Love Me Nots (Jasper Falls 3)
Page 25
She could say the most cutting things to him. At first, he had no clue where her resentment came from. But soon, after rolling back some of the security footage and catching her in action, he understood. Tara was using him, and the moment he stopped providing daily incentives in the form of collateral assets, she stopped pretending to like him.
He now believed she never loved him at all. The most unfortunate part… He loved her.
At one time, he believed she hung the moon and stars. When she looked up at him with such trust and whispered about how happy she was, he believed her. He was honored to provide for such an appreciative woman. He valued her opinions and found her interest in his work refreshing, as if he could finally share the load with someone. But her interest was more of an investigative nature, one where she was constantly measuring his worth while sharpening her claws for the kill.
By their one-year anniversary, her mask had slipped. The honeymoon was over. But he loved her and still wanted to save their marriage, so he tried harder, doing whatever it took to please her. But there was no end to her greed. She was a bottomless pit of expectation.
When he eventually cut her off, sometime after the insistence for a third streamline jet, she turned vicious. Her cruel words knew no bounds, and she would attack every exposed inch of vulnerability she could find. Nothing was off limits. She’d insult his work ethic, his appearance, his virility, his performance, and even his success, using his deepest secrets and fears to break him in ways only a trusted wife could manage.
But she didn’t break him. She scarred him and gave him a decent mind fuck, screwing with his confidence so much that when it came time to fucking his own wife, even the act itself left him feeling like less of a man.
“We’re over,” he eventually told her one night when he’d been unable to get hard. “I can’t do this anymore, Tara. You don’t want me.”
Her concern had shifted, morphing from worry to rage, then into something cold. “You don’t get to decide when we’re over, Gage. This is a marriage. It’s a partnership.”
“Tara,” he’d pleaded with her, exhausted with the charade. “We have to call it. This hasn’t been a healthy marriage for some time. Don’t you want to be happy?”
She scoffed. “I’d be happy if you’d do as I ask. But you only care about yourself!”
“That’s not true. I love you, but sometimes, I wonder if you love me.”
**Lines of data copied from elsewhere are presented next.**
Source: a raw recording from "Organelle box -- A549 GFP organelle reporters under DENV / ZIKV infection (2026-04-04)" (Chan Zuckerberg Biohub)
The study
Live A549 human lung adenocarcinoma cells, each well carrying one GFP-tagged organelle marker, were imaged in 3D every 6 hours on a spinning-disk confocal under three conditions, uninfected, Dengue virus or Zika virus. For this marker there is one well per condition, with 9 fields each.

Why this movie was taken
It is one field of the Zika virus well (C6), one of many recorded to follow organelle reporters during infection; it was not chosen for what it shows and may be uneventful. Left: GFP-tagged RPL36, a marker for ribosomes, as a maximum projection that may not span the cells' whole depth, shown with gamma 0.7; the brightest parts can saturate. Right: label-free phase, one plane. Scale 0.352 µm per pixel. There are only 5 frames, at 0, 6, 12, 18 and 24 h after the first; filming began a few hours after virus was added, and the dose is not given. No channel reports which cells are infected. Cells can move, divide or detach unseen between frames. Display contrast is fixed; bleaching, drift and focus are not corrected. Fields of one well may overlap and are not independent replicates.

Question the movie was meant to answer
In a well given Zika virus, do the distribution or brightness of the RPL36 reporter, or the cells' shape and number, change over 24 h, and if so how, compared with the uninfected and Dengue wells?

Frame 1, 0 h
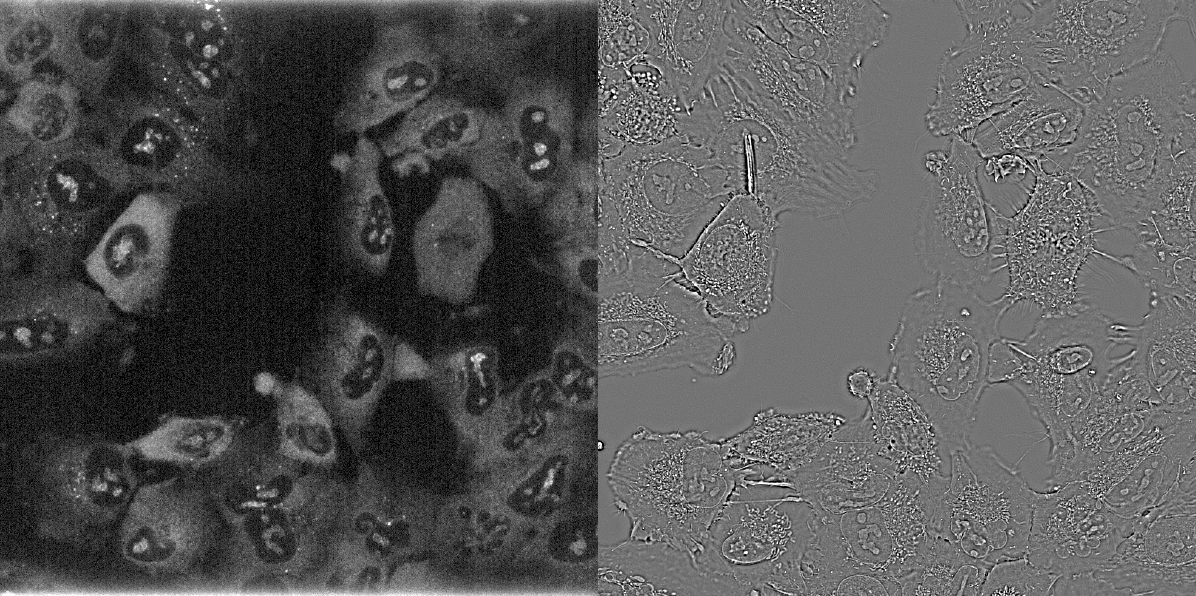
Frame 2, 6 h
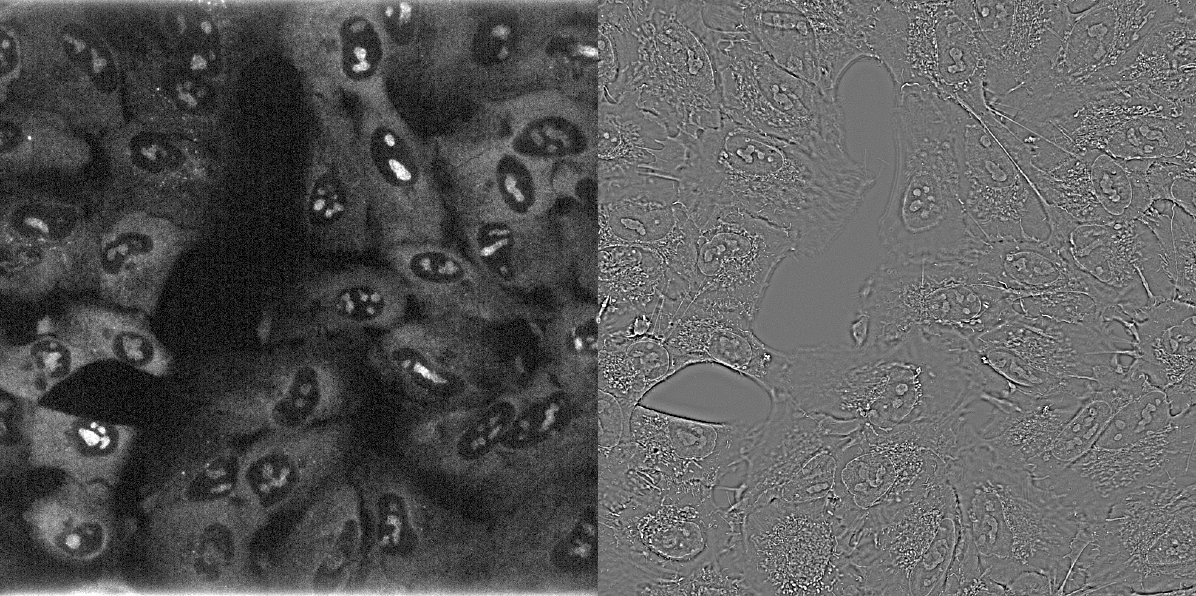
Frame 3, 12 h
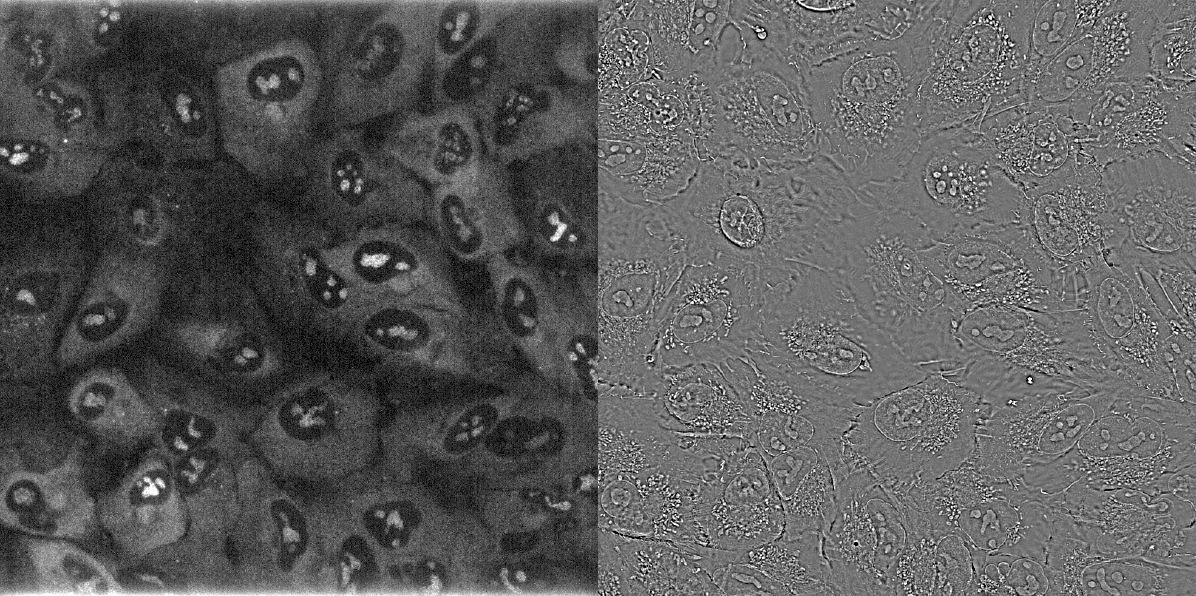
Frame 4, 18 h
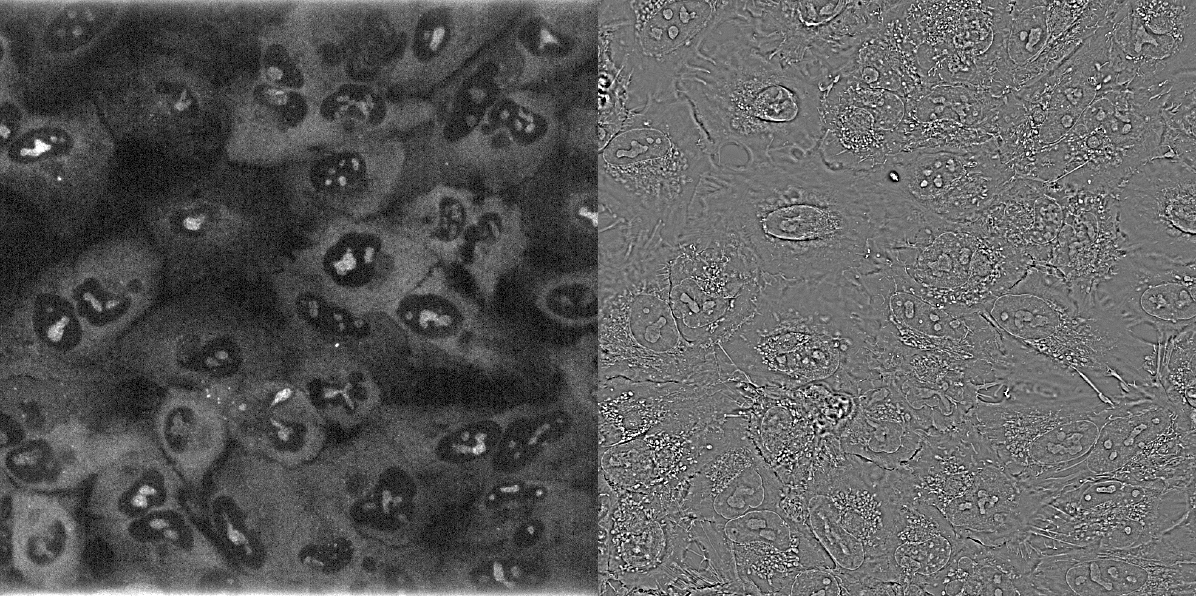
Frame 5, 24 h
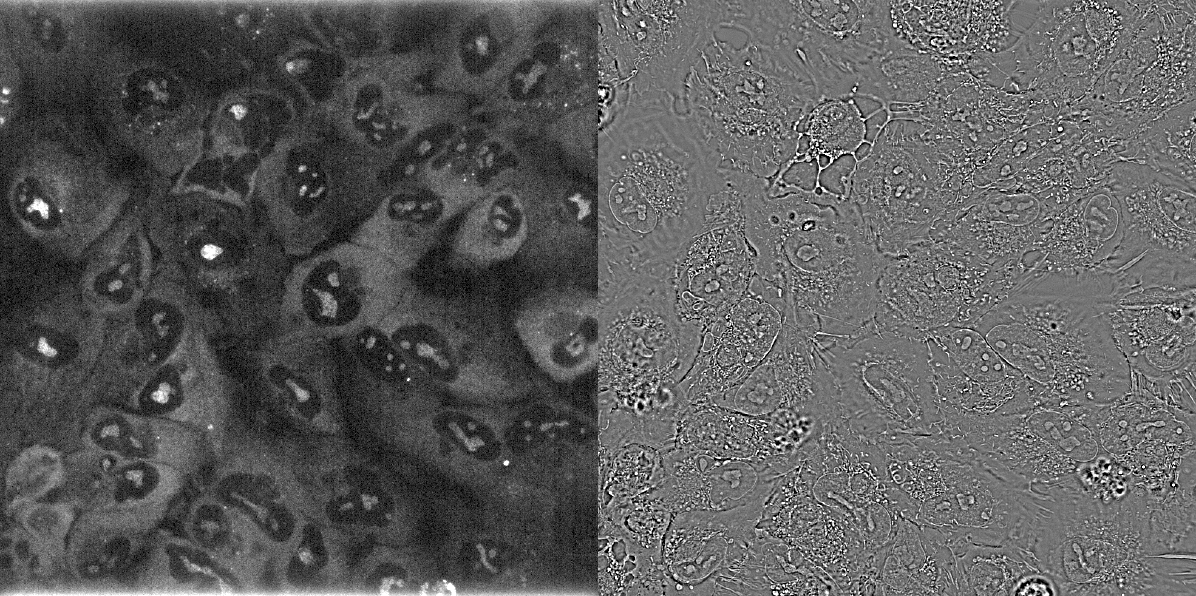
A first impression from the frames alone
One cell ringed by large, RPL36-poor polygonal compartments while keeping a nucleus with a nucleolus. Seen: at 24 h sharp strands in phase outline several angular spaces around a granular cell body. The same spaces are low in GFP-RPL36, and no comparable cell is visible in the earlier frames. The adjacent apparent nucleus still has a bright nucleolus. Earlier notes found the spaces brighter than bare gaps. Inference: giant vacuoles, possibly swollen ER (Zika-linked vacuolisation is described in other work), with cytoplasm squeezed into strands between them. Alternatively, the cell is contracting and leaves retraction fibres around gaps, with thin neighbours above or below. A persisting nucleolus would mean the cytoplasm fails before ribosome assembly does.

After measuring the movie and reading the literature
Giant vacuole-like spaces ring cells in a Zika-treated well
After a day in a well given Zika virus, three lung cancer cells in two fields are ringed by large clear spaces that hold little ribosome marker while their nucleoli stay bright; this resembles the swelling Zika is already known to cause, but neither infection nor enclosure of the spaces could be tested.

What could not be tested comes first. No z-stack, membrane marker or infection marker is available here, so neither enclosure of the spaces, their origin nor infection of these cells is shown.

The reader's cell is real. At 24 h a granular body and nucleus are surrounded by about eight clear compartments with sharp walls in phase. They are poor in RPL36-GFP: grey 40-53 against 93 in the cell's own cytoplasm. Nothing like it is seen in this field at 0-18 h. Phase is a single plane and shows the same outlines, so the maximum projection did not create them; it does prevent reading depth from GFP.

Vacuoles, or gaps left by shrinkage? A second Zika field has two cells of the same type at 24 h, one with a foam of small and large closed compartments round its nucleus. True retraction, in that field at 12 h and in the Dengue field at 24 h, shows open dark spaces with fine straight fibres. The main cell's lower rim (91.5) matches its body and exceeds the cytoplasm beneath (53-56), so probably belongs to it. Against this, its left rim (72.5) is close to its neighbours (67-81), and the spaces are no dimmer or brighter than other flat areas of the frame. They do exceed 8 of 11 open-gap discs (25-31), though one narrow gap reached 39. I put vacuoles at about 75%, lower for this cell than for the foamy one.

The count is 3 cells in 2 of 3 Zika fields, and 0 in two uninfected and one Dengue field, by eye and not blind. The third Zika field was equivocal. An automatic count depended on its threshold: at a strict setting the main cell is missed and the Dengue field gives two hits. One well per condition and possibly overlapping fields mean that cause is untested.

Nucleolar signal persists in all three: 91st percentile of bright blobs in its frame for the main cell, 31st-38th and 85th for the others. It is not raised consistently, and it does not measure ribosome production. The reader's step that cytoplasm fails before ribosome assembly does not follow.

The record has no paper. The nearest work opened, a review (PMC6971992), describes extensive ER-derived vacuoles in Zika-infected cells; the original (PMC5470047) could not be opened. What remains new is small: the ribosome-marker view in three cells, with nucleoli kept, unlike neural cells (PMC5709411). Deciding test: the archive's z-stacks, all 27 fields counted blind, plus the NCLN reporter.

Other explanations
Contraction leaving gaps bridged by fibres over thin neighbours: about 20% for the main cell. For: polygonal outlines, upper-right fibres, space GFP equal to thin cytoplasm, side rims no brighter than neighbours. Against: lower rim, and the foam in a ZIKV_6 cell. It is less likely for that ZIKV_6 cell. 
Vacuoles of non-ER origin (endolysosomal, macropinocytic): about 30% of the vacuole case; a ribosome marker cannot separate these. 
Vacuolation from culture stress or a well effect, not virus: about 15%. Against: 0 of 3 non-Zika fields, weak with one well each. 
Display or projection artefact as the whole cause: under 3%, as phase (one plane, unprojected) and GFP show the same outlines. Projection does affect the GFP depth reading. 
'Cytoplasm fails before ribosome assembly': not supported. A persisting nucleolar signal does not measure ribosome production, and the remaining cytoplasm is still RPL36-rich (92.7).

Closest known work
Nearest opened: PMC6971992 (review, read by passages). It says time-lapse and electron microscopy (of Monel 2017) showed extensive ER-derived vacuoles in Zika-infected cells, ending in paraptosis-like death. Same: large vacuoles, Zika, live imaging. Differs: no ribosome reporter in the passages read. 
PMC5470047 (Monel 2017, EMBO J): tried, not in the open collection; known only through citing papers. 
PMC9555206 (read by passages): attributes the effect to HeLa, foreskin fibroblasts and astrocytes; shows vacuoles in neural progenitors. Differs: cell type. 
PMC7508361 (read by passages): Zika-infected myoblasts, caspase-independent, paraptosis-like vacuolation. Differs: cell type, 48 h, electron microscopy. 
PMC7697661 (read by passages): vacuoles in Zika-infected neural progenitors, some called autophagic. 
PMC13288479 (read by passages): in Zika-infected A549 cells replication vesicles cluster on one side of the nucleus; possible counterpart of the round granular body. No vacuole passage was found with the words searched. 
PMC5709411 (read by passages): Zika disrupts nucleoli in neural cells; differs from the bright nucleoli here, other cell type. 
PMC8265652 (read by passages): Zika in A549 is cytopathic; no vacuole passage found. 
Left as new: only the RPL36 view, with marker-poor spaces and bright nucleoli in 3 A549 cells.

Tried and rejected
First enclosed-compartment detector returned zero everywhere, including the positive cell, so it was discarded. 
Ridge-based version, threshold 14, GFP-poor closed compartments at 24 h: 3 (main), 6 (ZIKV_6), 2 (ZIKV_4), 0 and 1 (uninfected), 1 (Dengue); not all hits are vacuoles. At 10: 6, 6, 7 against 0, 1, 4. At 18: 0, 5, 0 against 0, 0, 2, so the main cell is lost and Dengue exceeds it. At 10 earlier Zika frames score too (up to 5). The middle threshold is not privileged, so this count is not used as proof. 
GFP level of the spaces as proof of enclosure: rejected, as flat areas of the same frame are as dim. 
Tracking back: a cell near x 250, y 120 at 18 h has a similar granular body beside its nucleus, identity unproven; so 'within 6 h' is not claimed for a tracked cell. 
All cell counts were by eye and not blind.

Then she shifted her argument, bringing up some insecurity from her past, and shaping into vulnerable tenderness. “Don’t do this, Gage. Don’t leave me. I do love you. Remember how it used to be, how hot we were? Remember Hayman Island and how we never left the bed?”
She would actually convince him a spark still burned in the fallen embers, but her betrayals and mental abuse ran too deep. When he’d recall her cutting words, he’d lose his passion and pull back, and the true her would show up.
“Jesus, what’s wrong with you? Maybe you don’t even like women… You’re just better alone. You don’t know how to have a family that’s why God never gave you one. You’re cold…”
Opening a new text to his attorney, he instructed him to go at her hard and end this once and for all. He just wanted to cut away this part of his life, like the cancer it was. But Tara knew how much he was worth, and she wouldn’t leave without her fair share.
“So now you’re fucking some little skank from Chicago,” she’d accused, the moment she heard from her sister. “I always knew you were a cheater.”
“Tara, there’s only one adulterer in this marriage and it isn’t me. Do you really want to bring fidelity into it? We’ve been sleeping in sperate rooms since I filed.”
“I’m throwing all your shit out. This is my house! Do you hear me? Mine! Go live with your little whore!”
There had been no getting through to her. It didn’t matter that he’d been trying to finalize the divorce for months and completely transparent with her about his intentions. Nor did it matter that she’d cheated on him God knew how many times. All that mattered was that they negotiate this nightmare to the end, so he could move on.
Pulling away from the property, he drove back to the motel. Jasper Falls was growing on him. Despite its redneck feel and almost hostile welcome, there was something charming about it. The older locals seemed reluctant for the revitalization, but the younger generation accepted the inevitable. Except the lumberjacks.
Gage knew there would be no going against a setup like McCullough Lumber. The company was generations old and the lifeblood of the entire town. He’d have to come to some sort of deal with them, if he truly planned to build here, but it would be up to the team to honor those terms. Sometimes he felt like the only honest person doing business anymore.